### The data

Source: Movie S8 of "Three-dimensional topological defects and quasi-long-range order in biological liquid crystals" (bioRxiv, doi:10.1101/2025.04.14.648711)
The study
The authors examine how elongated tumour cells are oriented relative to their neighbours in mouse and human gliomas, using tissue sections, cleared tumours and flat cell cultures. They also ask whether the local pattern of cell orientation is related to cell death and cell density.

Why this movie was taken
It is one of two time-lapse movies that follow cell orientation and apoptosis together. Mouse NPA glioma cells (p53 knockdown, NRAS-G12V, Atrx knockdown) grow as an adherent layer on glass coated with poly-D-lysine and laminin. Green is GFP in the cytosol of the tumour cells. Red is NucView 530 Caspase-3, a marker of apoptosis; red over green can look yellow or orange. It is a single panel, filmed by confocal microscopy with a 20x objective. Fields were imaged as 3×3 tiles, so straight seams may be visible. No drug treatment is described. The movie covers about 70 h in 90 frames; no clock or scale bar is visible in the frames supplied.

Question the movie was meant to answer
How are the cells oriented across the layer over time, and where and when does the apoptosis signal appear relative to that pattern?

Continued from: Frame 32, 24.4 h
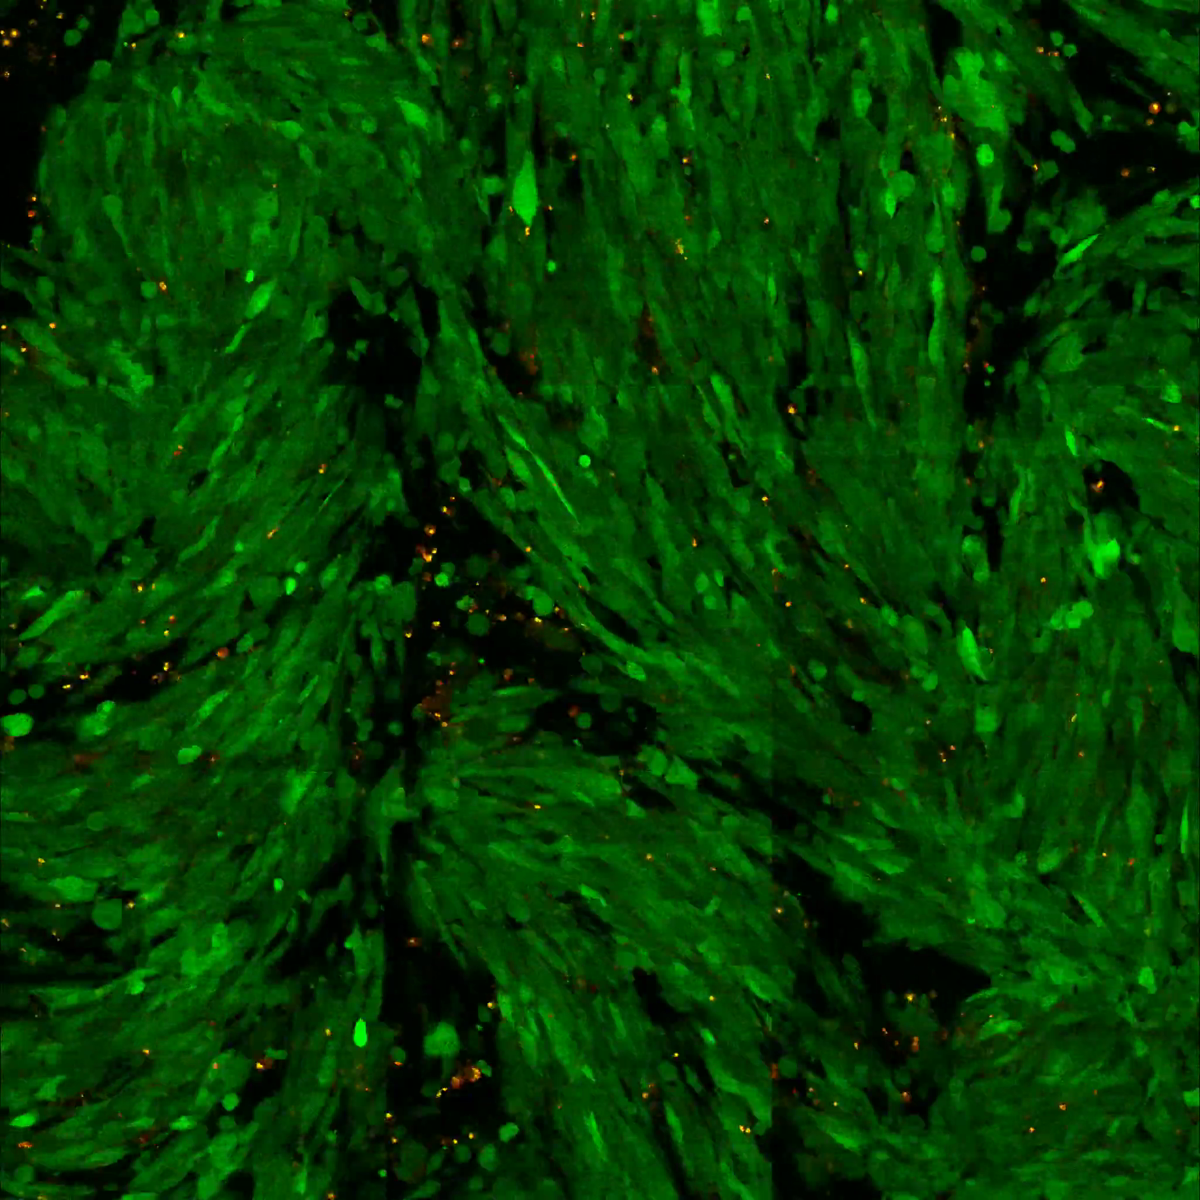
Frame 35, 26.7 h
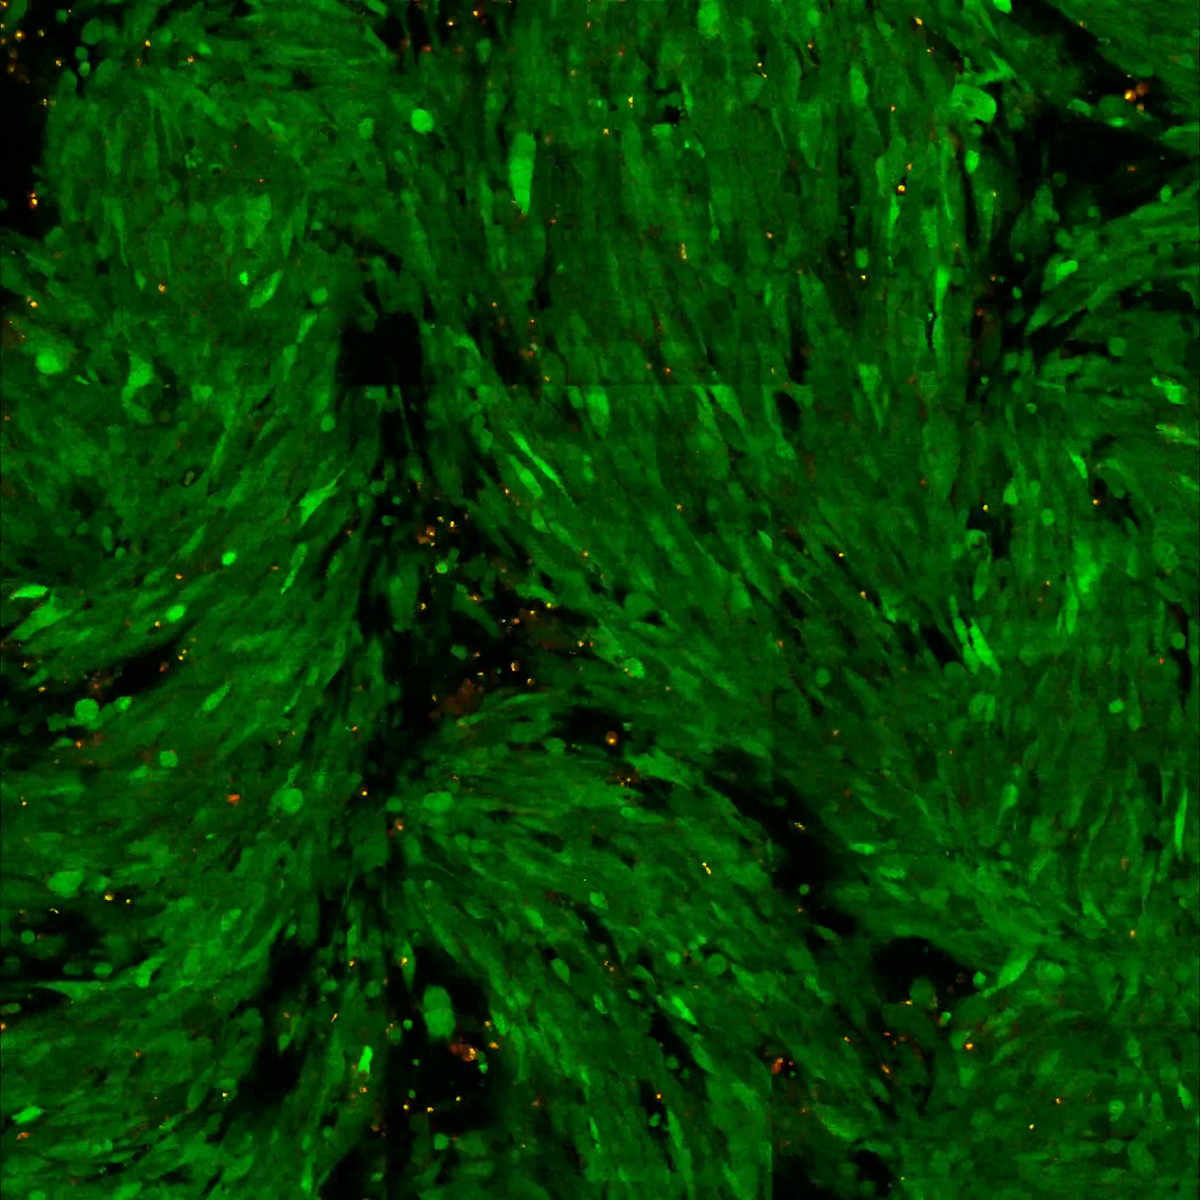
The glioma cells are now mostly closing space. At the fan-like convergence, the spread cell that bridged the split becomes star-shaped by 25.2 h, then slender cells fill in around it, so by 26.7 h the cleft just below the fan's tip is narrower and crossed by cells. Further down, the cleft stays open around one large GFP-positive cell, which changes shape beside persistent NucView debris. The lower-right cleft shrinks to a rounded hole, and a small right-hand gap fills by 26.0 h. Cells probably crawl onto free laminin, so these clefts need not be permanent.

The whorl meanwhile opens. Its circle is held by two comet defects, and the lower one moves away down and left, so the whorl's lower cells now run into the neighbouring left stream while arcs remain at its top.

Two NucView spots appear at the re-bridged fan tip by 26.0 h and persist: local death or debris carried in, at a junction that had already opened, so death there did not start the split. A NucView-only clump also lingers at the arch.

Rounded cells become fewer in the emptied patch, so their earlier increase was not steady accumulation; they may have respread, drifted away or left focus. The hole beside the whorl persists, its straight edges due to tile stitching.

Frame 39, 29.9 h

######

= What this task involves =
Where does the string "pattern" appear in the records above? Show every line that holds it.

= Result for this task =
The authors examine how elongated tumour cells are oriented relative to their neighbours in mouse and human gliomas, using tissue sections, cleared tumours and flat cell cultures. They also ask whether the local pattern of cell orientation is related to cell death and cell density.
How are the cells oriented across the layer over time, and where and when does the apoptosis signal appear relative to that pattern?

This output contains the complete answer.